Una riflessione lucida, a tratti nostalgica, ma soprattutto critica e appassionata. È quella che arriva da un lettore originario di Foggia, Ermanno Maccione lontano dalla città da oltre cinquant’anni ma ancora profondamente legato alla sua terra, che ha voluto intervenire nel dibattito sul futuro dello scalo “Gino Lisa” e, più in generale, sullo sviluppo della Capitanata.
Il nodo aeroporto e il richiamo al Gargano
Il punto di partenza è la proposta del presidente di Aeroporti di Puglia, Antonio Vasile di rinominare lo scalo foggiano in “Aeroporto del Gargano”, idea che il lettore definisce condivisibile perché capace di proiettare il territorio in una dimensione turistica più ampia. Il Gargano, osserva, rappresenta una risorsa fondamentale ma ancora oggi penalizzata da un isolamento infrastrutturale che ne limita le potenzialità.
Secondo il lettore, tuttavia, il cambio di nome rischia di restare solo un’operazione simbolica se non accompagnata da interventi concreti. In particolare, viene evidenziata la necessità di completare collegamenti strategici come la futura superstrada tra Manfredonia e Peschici e, soprattutto, un’infrastruttura ferroviaria lungo lo stesso asse, oggi completamente assente.

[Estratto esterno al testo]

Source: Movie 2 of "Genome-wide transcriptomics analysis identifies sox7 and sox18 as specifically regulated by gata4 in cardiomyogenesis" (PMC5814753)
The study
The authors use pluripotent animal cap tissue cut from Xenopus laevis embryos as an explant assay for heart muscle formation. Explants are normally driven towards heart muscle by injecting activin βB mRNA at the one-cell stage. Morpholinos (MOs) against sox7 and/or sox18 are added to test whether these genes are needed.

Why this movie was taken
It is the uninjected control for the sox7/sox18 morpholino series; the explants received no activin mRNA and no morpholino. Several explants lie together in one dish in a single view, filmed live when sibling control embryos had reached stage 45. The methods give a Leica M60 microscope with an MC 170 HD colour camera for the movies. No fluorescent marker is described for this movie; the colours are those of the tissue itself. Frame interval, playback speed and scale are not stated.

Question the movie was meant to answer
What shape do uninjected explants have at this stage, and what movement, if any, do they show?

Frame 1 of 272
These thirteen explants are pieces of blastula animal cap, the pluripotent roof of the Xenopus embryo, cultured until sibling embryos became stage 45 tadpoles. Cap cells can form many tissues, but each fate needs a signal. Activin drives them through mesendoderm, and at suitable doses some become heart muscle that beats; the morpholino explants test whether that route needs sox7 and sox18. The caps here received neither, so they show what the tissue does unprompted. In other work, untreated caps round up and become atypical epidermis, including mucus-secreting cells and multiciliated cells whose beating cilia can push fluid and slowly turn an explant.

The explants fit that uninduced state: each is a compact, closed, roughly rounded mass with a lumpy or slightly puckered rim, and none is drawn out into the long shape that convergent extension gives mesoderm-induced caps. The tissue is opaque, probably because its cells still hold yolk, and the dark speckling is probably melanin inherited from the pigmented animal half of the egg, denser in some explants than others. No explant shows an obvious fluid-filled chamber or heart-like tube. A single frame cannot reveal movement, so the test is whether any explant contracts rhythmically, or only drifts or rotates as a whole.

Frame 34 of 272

“Senza strade e ferrovie restano solo slogan”
È proprio sul tema dei trasporti che la lettera si fa più incisiva. “Senza queste opere – è il senso della riflessione – ogni progetto di rilancio resta incompleto”. Il Gargano, infatti, continua a essere diviso tra altri bacini aeroportuali, come quelli di Bari e Pescara, a discapito del territorio foggiano.
Il lettore sottolinea come la vera sfida sia superare l’isolamento storico attraverso investimenti strutturali, anche complessi come la realizzazione di gallerie ferroviarie, ritenuti però indispensabili per un reale sviluppo.

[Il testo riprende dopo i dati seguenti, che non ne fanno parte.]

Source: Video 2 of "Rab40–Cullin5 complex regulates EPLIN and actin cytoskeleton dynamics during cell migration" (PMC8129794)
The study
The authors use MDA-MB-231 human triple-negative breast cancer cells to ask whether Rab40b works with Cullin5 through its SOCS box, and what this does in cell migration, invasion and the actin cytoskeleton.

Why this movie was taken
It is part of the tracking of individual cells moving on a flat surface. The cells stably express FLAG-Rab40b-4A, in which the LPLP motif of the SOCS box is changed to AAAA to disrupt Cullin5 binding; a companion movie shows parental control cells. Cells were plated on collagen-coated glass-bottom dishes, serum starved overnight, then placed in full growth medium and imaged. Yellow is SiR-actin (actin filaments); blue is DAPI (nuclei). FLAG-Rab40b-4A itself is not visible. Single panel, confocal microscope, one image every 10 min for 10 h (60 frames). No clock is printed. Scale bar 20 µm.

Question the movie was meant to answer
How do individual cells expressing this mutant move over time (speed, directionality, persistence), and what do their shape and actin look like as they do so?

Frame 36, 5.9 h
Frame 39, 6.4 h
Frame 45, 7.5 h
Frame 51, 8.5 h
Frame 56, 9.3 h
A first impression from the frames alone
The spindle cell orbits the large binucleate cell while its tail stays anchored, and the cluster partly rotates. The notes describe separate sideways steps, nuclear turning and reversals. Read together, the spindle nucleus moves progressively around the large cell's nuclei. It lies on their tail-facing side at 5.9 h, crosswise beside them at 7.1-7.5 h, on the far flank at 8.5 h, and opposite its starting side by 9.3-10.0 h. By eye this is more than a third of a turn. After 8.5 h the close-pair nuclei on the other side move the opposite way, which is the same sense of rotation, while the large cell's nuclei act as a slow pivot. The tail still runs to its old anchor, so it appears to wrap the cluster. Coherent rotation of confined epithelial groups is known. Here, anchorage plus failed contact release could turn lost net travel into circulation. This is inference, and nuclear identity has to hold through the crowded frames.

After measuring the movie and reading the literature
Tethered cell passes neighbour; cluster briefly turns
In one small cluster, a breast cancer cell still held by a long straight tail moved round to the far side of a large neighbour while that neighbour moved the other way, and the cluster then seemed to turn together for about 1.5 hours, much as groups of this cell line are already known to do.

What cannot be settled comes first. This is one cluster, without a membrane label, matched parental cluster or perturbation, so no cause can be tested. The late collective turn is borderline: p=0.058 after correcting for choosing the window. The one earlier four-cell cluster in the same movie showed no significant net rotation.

Critiche alla politica e al ruolo della Capitanata
Non manca una dura analisi sulle responsabilità politiche. Secondo il lettore, Foggia avrebbe pagato negli anni una debolezza rappresentativa che l’ha resa marginale nelle scelte regionali, spesso dominate da altri territori pugliesi più coesi.

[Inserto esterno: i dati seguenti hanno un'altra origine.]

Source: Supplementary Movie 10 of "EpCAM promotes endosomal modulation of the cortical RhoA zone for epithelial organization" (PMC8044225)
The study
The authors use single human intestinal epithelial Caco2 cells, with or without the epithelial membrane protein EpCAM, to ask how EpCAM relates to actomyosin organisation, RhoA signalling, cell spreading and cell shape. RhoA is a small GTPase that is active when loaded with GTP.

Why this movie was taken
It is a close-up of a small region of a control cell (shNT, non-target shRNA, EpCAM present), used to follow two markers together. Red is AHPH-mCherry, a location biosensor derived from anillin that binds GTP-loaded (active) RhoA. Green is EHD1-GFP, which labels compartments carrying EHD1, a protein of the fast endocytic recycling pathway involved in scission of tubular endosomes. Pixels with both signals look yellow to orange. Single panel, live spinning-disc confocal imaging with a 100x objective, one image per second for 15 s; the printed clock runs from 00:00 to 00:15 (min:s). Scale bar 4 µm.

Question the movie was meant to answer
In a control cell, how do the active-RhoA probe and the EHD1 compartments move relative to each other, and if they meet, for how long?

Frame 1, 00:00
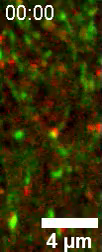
In this control Caco2 cell, two membrane-associated systems share a crowded patch of cytoplasm: RhoA signalling, which drives actomyosin contraction, and endocytic recycling, which returns internalised membrane and proteins to the surface. The whole-cell recording of the same cell places this patch in a broad arm, between a dense cluster of EHD1 tubules at the cell centre and the arm's tip. RhoA carries a lipid tail and signals from membranes while GTP-loaded; AHPH binds that form, so its local enrichment reports where active RhoA sits. EHD1 is a membrane-remodelling ATPase that, in reconstitution work, assembles on narrow membrane tubes and can cut them (PMC6281616). The experiment asks whether active RhoA and these compartments travel together, touch briefly or stay apart, with EpCAM present.

At the start, EHD1 occupies discrete compartments, some round and others elongated or bent, the longest about 2 µm and nearer the tip, as expected for a mix of vesicles and short tubules. Active RhoA is concentrated in small clusters above a diffuse AHPH background, probably largely unbound probe. Most compartments and clusters are separate, but near the centre an AHPH cluster caps one EHD1 compartment and the signals overlap at their border. Lower down, another cluster abuts the tip of an elongated compartment, and a bright EHD1 body carries some AHPH at one end. Whether these are real attachments or chance neighbours closer than the optics can resolve will depend on whether they move together.

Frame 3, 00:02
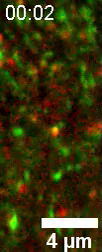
Active RhoA and EHD1 stay together at the central site for these two seconds, and their contact becomes closer. The EHD1 compartment moves about 0.4 µm past an AHPH cluster that shifts only about 0.1 µm, so active RhoA passes from one side of the compartment to the other and now overlaps most of it. They have not parted, which is compatible with a tether or a shared membrane, but a slow pass-by would look the same so far. The pair may also be rotating, and movement between the two colour exposures could exaggerate the reversal.

Near the lower edge, a separate bright AHPH cluster moves about 1 µm toward the tip of the cell arm without obvious EHD1, so active RhoA is also in transit on its own, probably on a vesicle.

The lower-left contact is looser: its AHPH cluster moves about 0.4 µm, leaving the tip of the elongated EHD1 compartment, and now lies against a fainter EHD1 structure. Active RhoA may be changing partners there, or it may be on a carrier with little EHD1.

Association is selective, since several bright EHD1 compartments, including the round one level with the central pair, still carry no obvious AHPH.

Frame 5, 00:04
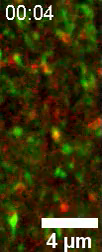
Active RhoA and EHD1 remain coupled at the central site through a further two seconds. The pair shifts about 0.25 µm toward the round EHD1 compartment below it, and both signals move together, still overlapping and slightly offset. Co-movement strengthens the case for a shared membrane or a tether, although so short a step could be local jostling as easily as motor-driven transport.

At the lower-left contact, the AHPH cluster now overlaps the fainter EHD1 structure more fully but is dimmer. That fits a change of partner, with less active RhoA or probe there, although a small focus shift could also dim it.

Below the centre, an EHD1 compartment without obvious AHPH resolves into two lobes by 00:03, about 0.4 µm apart and still touching at 00:04. This may be EHD1-assisted scission in progress, or two neighbours that had overlapped. The travelling AHPH cluster near the lower edge almost halts, moving only about 0.3 µm with little EHD1, as a motor-driven carrier does when it pauses.

Nearer the tip, a new AHPH patch roughly doubles in brightness within the last second beside weak EHD1 signal. Active RhoA may have arrived or been switched on there, or membrane carrying it may have moved into focus.

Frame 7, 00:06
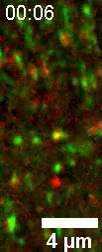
Active RhoA resumes its directed transport. The bright AHPH cluster that had paused near the lower edge travels about 1.9 µm farther toward the tip of the cell arm, away from the EHD1 cluster at the cell centre, covering roughly 0.7 µm in the first second and 1.2 µm in the next. That speed, persistence and stop-and-go motion suggest a motor-driven carrier, probably on microtubules, although no tracks are labelled. Around 00:05 a faint EHD1 structure lies at its edge, hardly above background, and by 00:06 the carrier has no visible EHD1, so any contact lasts about a second or less. It ends about 1 µm from a bright EHD1 compartment, but has not met it.

The central pair stays associated to 00:06. Its signals overlap more fully, and its EHD1 side extends sideways, perhaps as a tubule or an overlapping neighbour. At the lower-left contact, AHPH and EHD1 shift together by about 0.5 µm, strengthening the case for a real attachment. Nearer the tip, EHD1 strengthens under the AHPH patch, so the two markers now coincide there as well.

The two-lobed EHD1 compartment is a single round body by 00:05, so my earlier scission suggestion is weakened; one lobe may have merged, moved behind the other or left focus.

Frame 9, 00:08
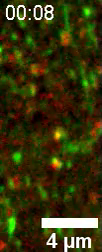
The travelling active-RhoA carrier now reaches the bright EHD1 compartment ahead of it and probably docks. It slows to about 0.6 µm per second, half its last speed, and by 00:07 lies against the compartment, which has broadened. By 00:08 the two signals largely overlap, with a rim of AHPH still on the side it came from. Tethering or the start of fusion would explain this, but so would two membranes stacked within the optical resolution. Co-movement after 00:08 would favour attachment.

The central pair remains together, now at eight seconds, but its EHD1 signal fades relative to AHPH. EHD1 may be leaving the membrane, or part of the compartment may be leaving focus. The lower-left pair separates into side-by-side signals about 0.4 µm apart, so that contact is loosening without parting.

EHD1 compartments also travel without obvious active RhoA: a round one level with the central pair moves about 1.2 µm in two seconds, opposite to the AHPH carrier, so movement does not require their association.

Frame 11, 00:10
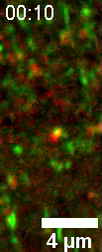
The active-RhoA carrier does not stay docked: it leaves the EHD1 compartment within a second and resumes its run in the same direction. By 00:09 it is about 1.1 µm further on with no obvious EHD1, and by 00:10, after about 0.8 µm more, it abuts the central pair. This corrects my docking suggestion. The contact lasted only one to two seconds, and the EHD1 compartment did not follow, so the carrier probably paused there or passed over it. Any transfer of membrane remains a guess.

The EHD1 left behind resolves into two dimmer bodies about 0.6 µm apart. Scission is possible, but two lobes were already discernible at 00:08, so the departing carrier may simply have unmasked neighbours.

The central pair has now stayed together for ten seconds and its EHD1 signal remains strong, which weakens the idea that EHD1 was leaving. The lower-left pair also persists. Active RhoA thus meets EHD1 membranes both briefly and for longer. Whether the carrier joins the central pair is not yet clear.

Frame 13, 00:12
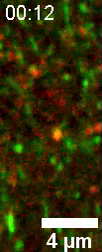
The active-RhoA carrier appears to join the central EHD1-associated pair. After running at about 1 µm per second it nearly stops: its AHPH signal sits about 0.4 µm from the EHD1 centre at 00:10, closer still at 00:11, and by 00:12 both markers form one compact body with more AHPH signal than the pair had alone. Capture by a tether or fusion would explain the arrest, though stacked membranes could look the same. The EHD1 signal is weaker relative to AHPH, so AHPH-bearing membrane may have been added or EHD1 lost. The original association has now lasted twelve seconds.

The lower-left pair comes apart: EHD1 is hardly visible beside its AHPH from 00:11, so its partner has left, lost EHD1 or gone out of focus after about ten seconds. Nearer the tip, active RhoA also fades from the patch that had coincided with EHD1 since about 00:05, with a smaller fall in EHD1.

Below the lower-left pair, the bright EHD1 body lengthens from roughly 1.1 to 1.7 µm at 00:11 and is already back to about 1.4 µm at 00:12, with AHPH at one tip. Membrane may be drawn briefly into a tubule, or a tilted one may swing through focus.

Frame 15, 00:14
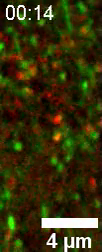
Active RhoA leaves the central EHD1 site again, so the carrier's arrest was not lasting capture. By 00:13 the compact body has stretched to about 1.4 µm, with EHD1 mostly at the trailing end; by 00:14 an AHPH-rich cluster lies about 1.2 µm from a smaller body carrying both markers. The leaving cluster continues in the carrier's earlier direction at roughly 0.5 µm per second, so it is probably the same carrier after a stay of about two to three seconds. A motor pulling joined membrane apart, perhaps with EHD1-assisted scission, would also give stretching then separation, but two overlapping bodies parting would look alike. The body left behind hardly moves, and its association has lasted fourteen seconds.

On the bright EHD1 body at lower left, AHPH shifts from one tip, along the side, to the opposite end within two seconds, as if active RhoA slid past it. The body shortens back to about 1.1 µm, so my tubule suggestion is weakened.

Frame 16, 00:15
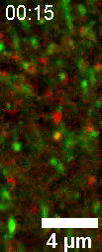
The central site keeps its active RhoA after the carrier has gone: the remaining body, still carrying overlapping AHPH and EHD1, moves only about 0.1 µm, so its association spans the whole fifteen seconds. The departed AHPH-rich cluster nearly stops, shifting about 0.1 µm and staying about 1.3 µm away with little EHD1. It may have paused on its track or met an obstacle; no visible bridge joins the two.

Elsewhere contacts break up within this second. In the upper-left group, one AHPH cluster disappears from beside its EHD1 neighbours and the mixed signal fades; a cluster about 1.1 µm away could be the same one, or it left focus. AHPH is also lost from the end of the bright lower-left EHD1 body, as expected if it was sliding past.

Active RhoA thus meets EHD1 compartments repeatedly, mostly for a few seconds, with a few longer pairings. Whether EHD1 membranes deliver, receive or merely neighbour active RhoA cannot be settled here.

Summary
Active RhoA, which promotes actomyosin contraction, and EHD1 recycling membranes share this arm of the cell as two moving populations that repeatedly meet. A central AHPH-EHD1 pair is associated at 00:00 and still overlaps at 00:15, despite changing its internal arrangement and signal ratio. A lower-left pair lasts about ten seconds, until EHD1 becomes hardly visible beside AHPH from 00:11. Nearer the tip, an AHPH patch appears at 00:04, coincides with EHD1 from about 00:05 and fades by 00:12.

An AHPH-rich carrier runs toward the arm's tip, away from the EHD1 tubule cluster at the cell centre. It is already moving at 00:00, nearly pauses at 00:02 to 00:04, then runs at roughly 0.6 to 1.2 µm per second, probably motor-driven. It overlaps a bright EHD1 compartment at 00:07 to 00:08 and continues without it. It reaches the central pair by 00:10, coincides with it at 00:12, separates by 00:14 and nearly stops about 1.3 µm away at 00:15, with little EHD1.

Other EHD1 compartments move without obvious AHPH, so association is selective. EHD1 can cut narrow membrane tubes in reconstitution (PMC6281616), so membrane exchange or scission is plausible, but neither is demonstrated here.

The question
The movie answers partly. Active RhoA and EHD1 compartments move partly independently but meet repeatedly. Some contacts last about one to three seconds: the carrier's encounters at 00:07 to 00:08 and roughly 00:10 to 00:13 show this. Longer association also occurs, for about seven to ten seconds at two sites and throughout at the centre.

These meetings are not all chance. In every frame the two signals correlate (about 0.2 to 0.4), whereas displacing one against the other gives about zero. The whole-cell recording of the same cell (Supplementary Movie 9) goes further: the central pair already carries both markers twelve seconds before this close-up, both markers relocate about 2 µm to the central site in the two seconds before 00:00, and they remain together afterwards to the end of that one-minute record. Shared transport over that distance favours a common carrier or firm attachment for this pair. The brief meetings remain open to chance crossing, since two-colour overlap at optical resolution cannot separate attachment from close apposition. One region of one control cell cannot show EpCAM's role.

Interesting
First, the carrier passes from one EHD1 site to another and slows at the second; the whole-cell record shows AHPH lingering within about 2 µm of the central pair for the next twelve seconds, probably the same carrier. EHD1 sites may be stations for RhoA-bearing membrane; the itinerary is fairly clear, the function a guess. Microtubule depolymerisation, EHD1 depletion and comparison of encounters with randomised tracks would test it.

Second, the AHPH patch nearer the tip sits at the end of a thin EHD1 tubule, strongest at 00:04 to 00:08; by 00:12 the patch is weaker while the tubule persists. Active RhoA may mark a tubule end before release, or the patch may lie nearby. Confidence is low; fast super-resolution with a membrane dye and scission-defective EHD1 would help.

Third, EHD1 at the central body rises until 00:06 to 00:07 and falls by about half by 00:14, far more than the field dims, so the body looks more AHPH-rich at the end. Its EHD1 was about as weak before the close-up began, so this is probably a passing gain, from recruited EHD1 or an overlapping neighbour, rather than steady loss. AHPH is near the top of the display range, so extra RhoA activity cannot be judged. Confidence is moderate for the change, low for its cause. Unsaturated ratiometric imaging with a RhoA-binding-deficient AHPH control could separate these.

Da qui l’invito a una maggiore unità tra le forze politiche locali, per acquisire peso decisionale e contrastare quello che viene percepito come uno squilibrio territoriale.
Un lungo declino tra economia e servizi
La lettera ripercorre anche le tappe di una decadenza economica e sociale iniziata, secondo questa visione, già con l’Unità d’Italia e accentuata negli ultimi decenni. Vengono citati la perdita di centralità istituzionale, il ridimensionamento dell’agricoltura, la chiusura di presidi come ospedali e tribunali e l’impatto delle politiche europee.
Un quadro che, sempre secondo il lettore, avrebbe contribuito all’aumento della povertà, dell’emigrazione e della criminalità, elementi che continuano a incidere sulla qualità della vita in Capitanata.
Tra storia, identità e nuove proposte
Ampio spazio anche al richiamo storico, con l’invito a recuperare una maggiore consapevolezza identitaria. Da qui la proposta alternativa di intitolare l’aeroporto a figure simboliche legate alla storia del territorio, piuttosto che a un riferimento geografico come il Gargano.
Infine, uno sguardo al futuro con il rilancio dell’idea di una nuova configurazione territoriale che unisca Capitanata e Molise, per rafforzare il peso istituzionale e infrastrutturale dell’area, a partire dal completamento del collegamento ferroviario tra Foggia e Campobasso.
Una voce dalla distanza che riapre il dibattito
Quella del lettore è una voce che arriva da lontano ma che riporta al centro questioni tutt’altro che superate: infrastrutture, sviluppo, identità e rappresentanza. Temi che continuano a interrogare il presente della Capitanata e il suo futuro.